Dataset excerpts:

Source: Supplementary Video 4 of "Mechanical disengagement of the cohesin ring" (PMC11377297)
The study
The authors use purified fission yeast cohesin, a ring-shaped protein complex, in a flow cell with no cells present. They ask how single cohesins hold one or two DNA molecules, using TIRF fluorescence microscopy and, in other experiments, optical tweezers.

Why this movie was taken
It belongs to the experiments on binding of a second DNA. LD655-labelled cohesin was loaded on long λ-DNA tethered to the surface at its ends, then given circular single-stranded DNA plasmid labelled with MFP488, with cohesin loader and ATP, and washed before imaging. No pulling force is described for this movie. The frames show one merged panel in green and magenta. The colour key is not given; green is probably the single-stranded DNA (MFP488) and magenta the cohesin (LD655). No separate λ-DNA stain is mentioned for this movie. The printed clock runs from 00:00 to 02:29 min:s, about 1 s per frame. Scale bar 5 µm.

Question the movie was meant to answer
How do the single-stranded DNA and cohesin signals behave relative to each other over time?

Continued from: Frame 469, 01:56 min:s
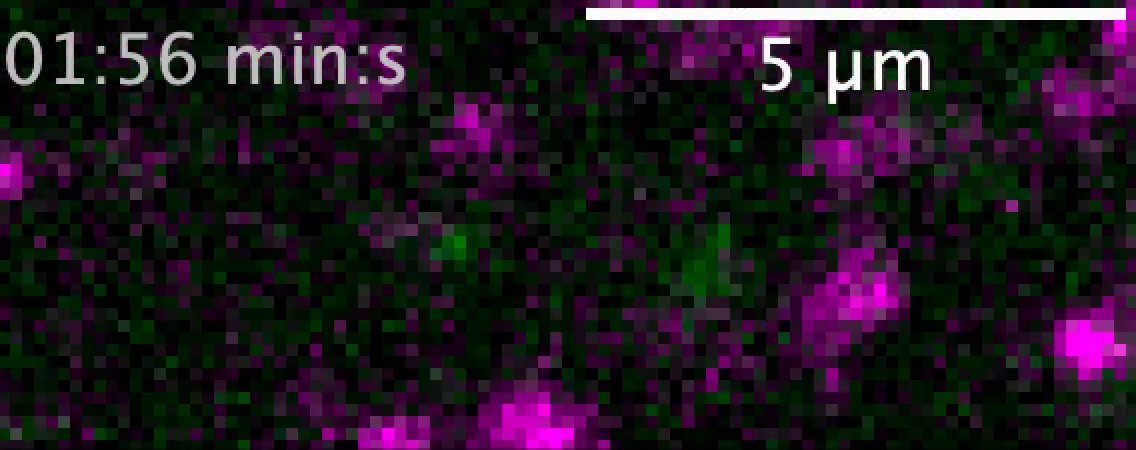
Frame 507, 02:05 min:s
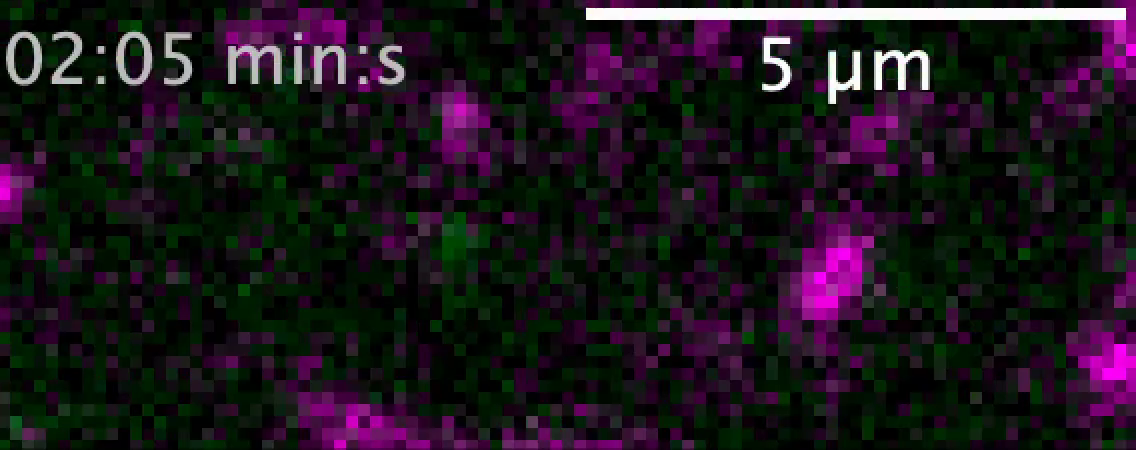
Cohesin stays at the former circle site, now about 19 s after the single-stranded DNA signal was lost, so its retention there does not require a visible second DNA. Its signal weakens at 01:57, is compact and brightest at 02:00, spreads into a dim patch at 02:04 and gathers again by 02:05, all within roughly 0.3 µm. Such quick recovery rules out permanent LD655 bleaching as the main cause of the dimming, and fits rings spreading and regrouping on slack λ-DNA or moving in depth.

No single-stranded DNA reappears with these rings, and the nearby haze has gone by 01:57. The case against blinking strengthens, which leaves escape, favoured by the circle's jump off its cohesin, or bleaching of MFP488. In earlier biochemistry, single-stranded second capture was labile until DNA synthesis made it double-stranded [PMC5786502], so spontaneous escape is plausible.

Elsewhere, one of two cohesin patches at the field border has faded into a thin line by 02:05, probably as rings dispersed. The faint neighbouring single-stranded DNA still stays put without clear cohesin.

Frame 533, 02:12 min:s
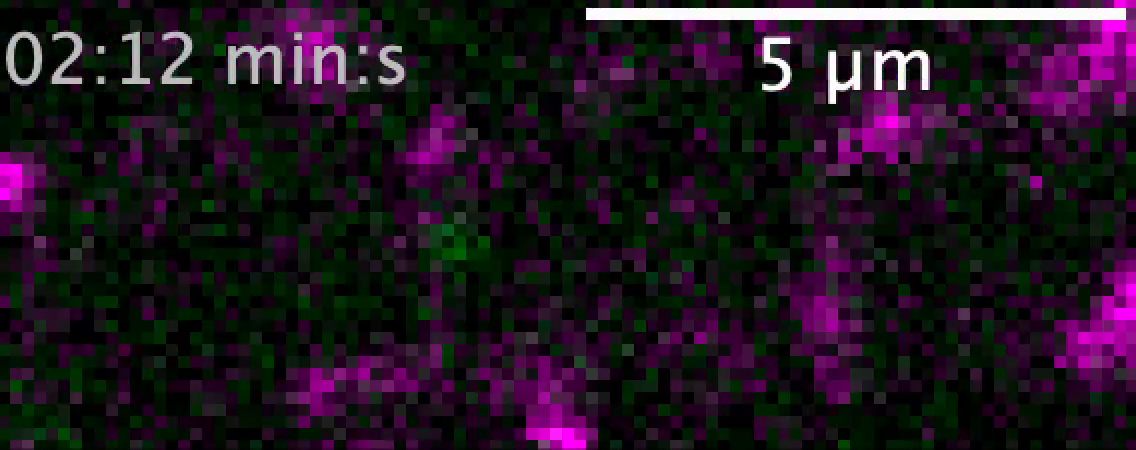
Cohesin at the former circle site spreads out again without leaving. Its compact signal dims at 02:06, broadens by 02:09, and by 02:12 is a weak streak about 1.5 µm long, while a neighbouring cohesin patch about 1.8 µm away brightens roughly in line with it. This is probably rings dispersing along the same slack λ-DNA, perhaps as it straightens; no ring can be followed between the two sites. Unloading or bleaching of some cohesin could contribute to the dimming. No single-stranded DNA has returned after at least 26 s, as expected if the circle escaped, though bleaching of MFP488 would also leave the site dark.

The cohesin patch that had thinned to a line at the field border is bright again by 02:06, so that dispersal was reversible. At the adjacent border, cohesin elongates and forms two lobes by 02:11. The faint single-stranded DNA now has cohesin close by at 02:11 and 02:12, but stays fixed while that cohesin changes shape, so this is proximity without evidence of capture.

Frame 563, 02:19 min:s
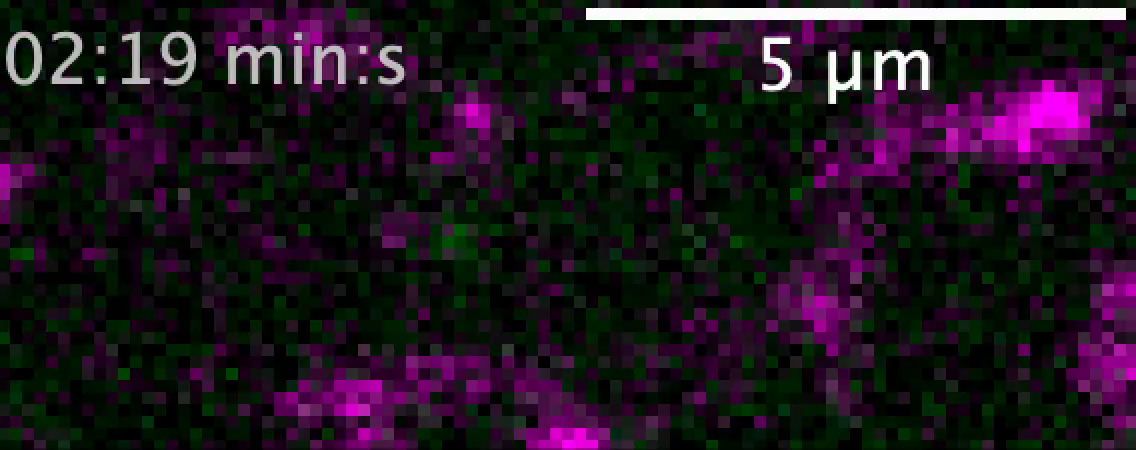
Cohesin near the former circle site redistributes along what is probably one continuous, slack λ-DNA. Between 02:13 and 02:15 the neighbouring cohesin patch lengthens into a line that almost joins the cohesin at the field border. By 02:19 the border signal is gone and a bright, compact cluster lies about 1 µm inward on that line, still joined by weaker signal to the former site. The change takes less than about 2 s, so border cohesin more likely moved inward together as the DNA swung or folded than loaded anew, although out-of-field rings could contribute.

At the former site, cohesin gathers at 02:13, dims at 02:15, partly recovers by 02:17 and is a weak patch by 02:19. The recovery argues against unloading as the main cause of the 02:12 dimming. No single-stranded DNA has returned after at least 33 s. The faint neighbouring single-stranded DNA stays fixed and fluctuates in brightness no more than before, while nearby cohesin moves independently.

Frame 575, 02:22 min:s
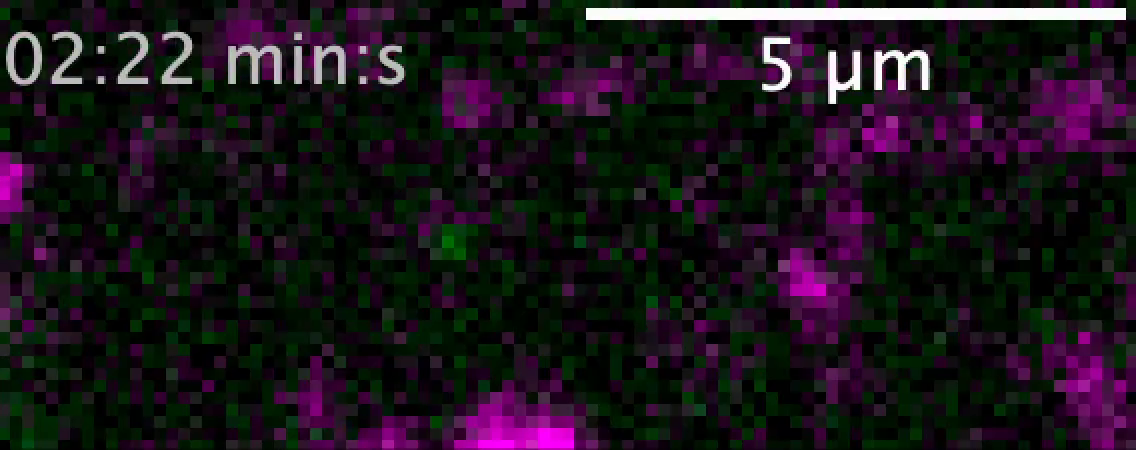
Cohesin on the slack λ-DNA disperses again. The compact cluster that formed by 02:19 stays bright and within about 0.3 µm through 02:21, then fades within about a second to a weak, spread patch, and the signal linking it to the former circle site breaks up. So sudden a loss across the whole cluster fits the DNA swinging out of the TIRF layer, or rings spreading apart, better than many rings unloading at once. Cohesin at the opposite field border does the reverse: its bent line breaks up as a bright patch builds by 02:21, probably as another stretch of DNA folds.

Cohesin at the former site stays within about 0.3 µm and is slightly more compact by 02:22, still without single-stranded DNA after at least 36 s. The faint, fixed single-stranded DNA keeps its usual brightness, so MFP488 there is not bleaching noticeably. Weak cohesin beside it comes and goes, with no shared movement to suggest capture.

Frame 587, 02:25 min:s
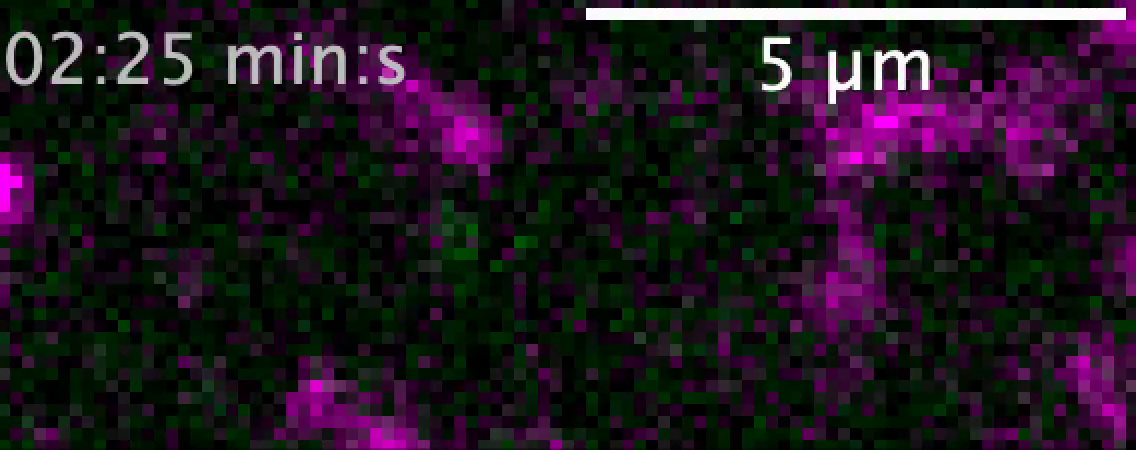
Cohesin on the slack λ-DNA gathers again after its sudden dispersal. The weak remnants of the cluster persist through 02:24, then brighten by 02:25 into a band about 1.5-2 µm long, which bends to meet a thinner line from the former circle site. Recovery within about 3 s argues against unloading as the main cause of the 02:22 fade, and fits the DNA returning to the TIRF layer or rings regrouping along it. The bent, continuous outline supports one λ-DNA carrying many rings, or λ-DNA that is itself visible in this channel; no ring can be followed between sites.

At the former site, cohesin stretches by 02:23 and is dimmer and more spread by 02:25, but has shifted only about 0.3 µm. No single-stranded DNA has returned after at least 39 s.

The bright patch at the opposite border has largely dispersed by 02:23, so that clustering was also reversible. The fixed single-stranded DNA nearly vanishes at 02:24 and is only a faint haze by 02:25; similar dips earlier in the movie recovered, so this is not evidence of bleaching. Cohesin brightening about 0.9 µm away shows no linkage to it.

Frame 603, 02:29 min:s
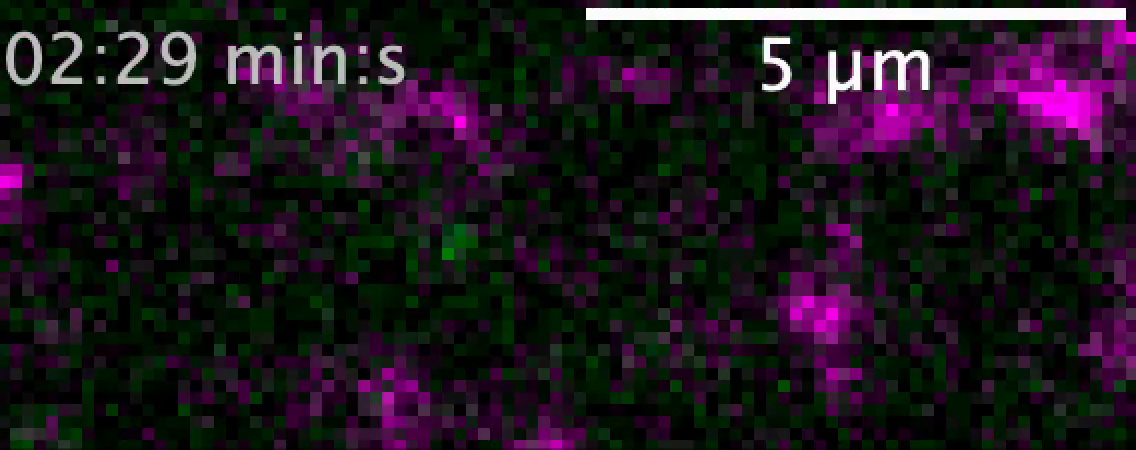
Cohesin at the former circle site is still there as the movie ends, and it spreads and regroups once more. Its signal weakens from 02:26, is very diffuse by 02:28, and is a compact, bright cluster at 02:29, about 0.3 µm from its 02:25 position. Over the same seconds the neighbouring band fades and divides, leaving a weaker patch and a bright cluster about 1.5 µm apart. This again fits many rings moving on one slack, fluctuating λ-DNA; recovery within about a second makes loss and reloading unlikely.

The fixed single-stranded DNA is compact again from 02:26, so its fade at 02:24 was not permanent. Cohesin about 1 µm away brightens at 02:28 and disperses without it.

Overall, circle and cohesin stayed close until about 01:43 and moved partly together, supporting second-DNA capture. The circle then moved off its cohesin at 01:44 and was lost by 01:46, most likely by escape. Cohesin remained for at least 43 s, and its average position and layout hardly differ from those before the loss, so its presence at this site does not depend on the circle.

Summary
Cohesin loaded on a first DNA can slide along it and, in earlier biochemistry, capture a second DNA if it is single-stranded [PMC5786502]. From 00:00 to 01:43, one single-stranded circle (assuming the likely marker assignment) stayed close to cohesin. It jittered by 0.2-0.4 µm and made larger excursions, from 00:51 to 01:06 and from 01:33 to 01:36, in which most of the cohesin lagged 0.5-0.75 µm behind before the two overlapped again. At 00:50 the circle almost vanished for a second, then returned. A faint single-stranded DNA spot elsewhere stayed fixed, arguing against stage drift. Other cohesin repeatedly spread into arches and threads, then gathered into patches, probably tracing slack λ-DNA. At 01:44 the circle jumped about 0.5 µm off its cohesin, was a faint streak at 01:45, and had gone by 01:46. It did not return. Cohesin remained near that site until 02:29, so its retention there did not require a visible second DNA.

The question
Largely answered for this one circle. The single-stranded DNA and cohesin signals stay associated for about 103 s, then part: the circle moves off and is lost within about 3 s while cohesin persists, as at 02:12 and 02:29. Their movement is only partly shared. Their positions correlate along the arch-to-circle thread (r about 0.6) but barely across it (r about 0.3). The separation at 01:44, the bright cohesin during the loss and the slow earlier fading (about a third in 100 s) favour escape over bleaching, and the authors' legend calls it spontaneous dissociation. Bleaching during a swing is not strictly excluded. The movie does not establish topological capture, show that one cohesin holds both DNAs, or separate sliding from swinging of λ-DNA. It also cannot confirm what the second channel reports: stained slack λ-DNA in another movie of this study forms similar arches and threads. If that channel shows λ-DNA, the circle left the λ-DNA and cohesin itself was not seen.

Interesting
First, cohesin at the circle rises and falls (00:27-00:31, 01:24-01:27) while the circle usually stays bright. A few rings may hold it while others visit or pass. Confidence is low to moderate, since blinking, DNA motion and the channel assignment could contribute. Sparse cohesin labelled in two colours on taut DNA would test this.

Second, cohesin patches form and disperse within seconds (01:28-01:31, 02:19-02:25), yet their average layout is nearly the same before and after the circle is lost. Folding of slack DNA between fixed attachment points is the likeliest cause, but transient cohesin-cohesin contacts are possible. Confidence in reversibility is high, in cause low. Imaging λ-DNA and cohesin in separate colours and stretching the DNA by flow would separate these.

Third, diffuse single-stranded DNA appears near cohesin (00:43, 00:56, 01:48) without lasting association. Capture may be inefficient, or need loader and ATP that the wash may have depleted. Confidence is low, as some haze may be background. Adding circles with or without loader and ATP during imaging, and counting captures, would test it.

Your goal
Would you retype the lines above from the one with "How do the single-stranded" down to the one with "Continued from: Frame 469, 01:56 min:s", word for word, both ends included and no other lines?

Result of the exercise
How do the single-stranded DNA and cohesin signals behave relative to each other over time?

Continued from: Frame 469, 01:56 min:s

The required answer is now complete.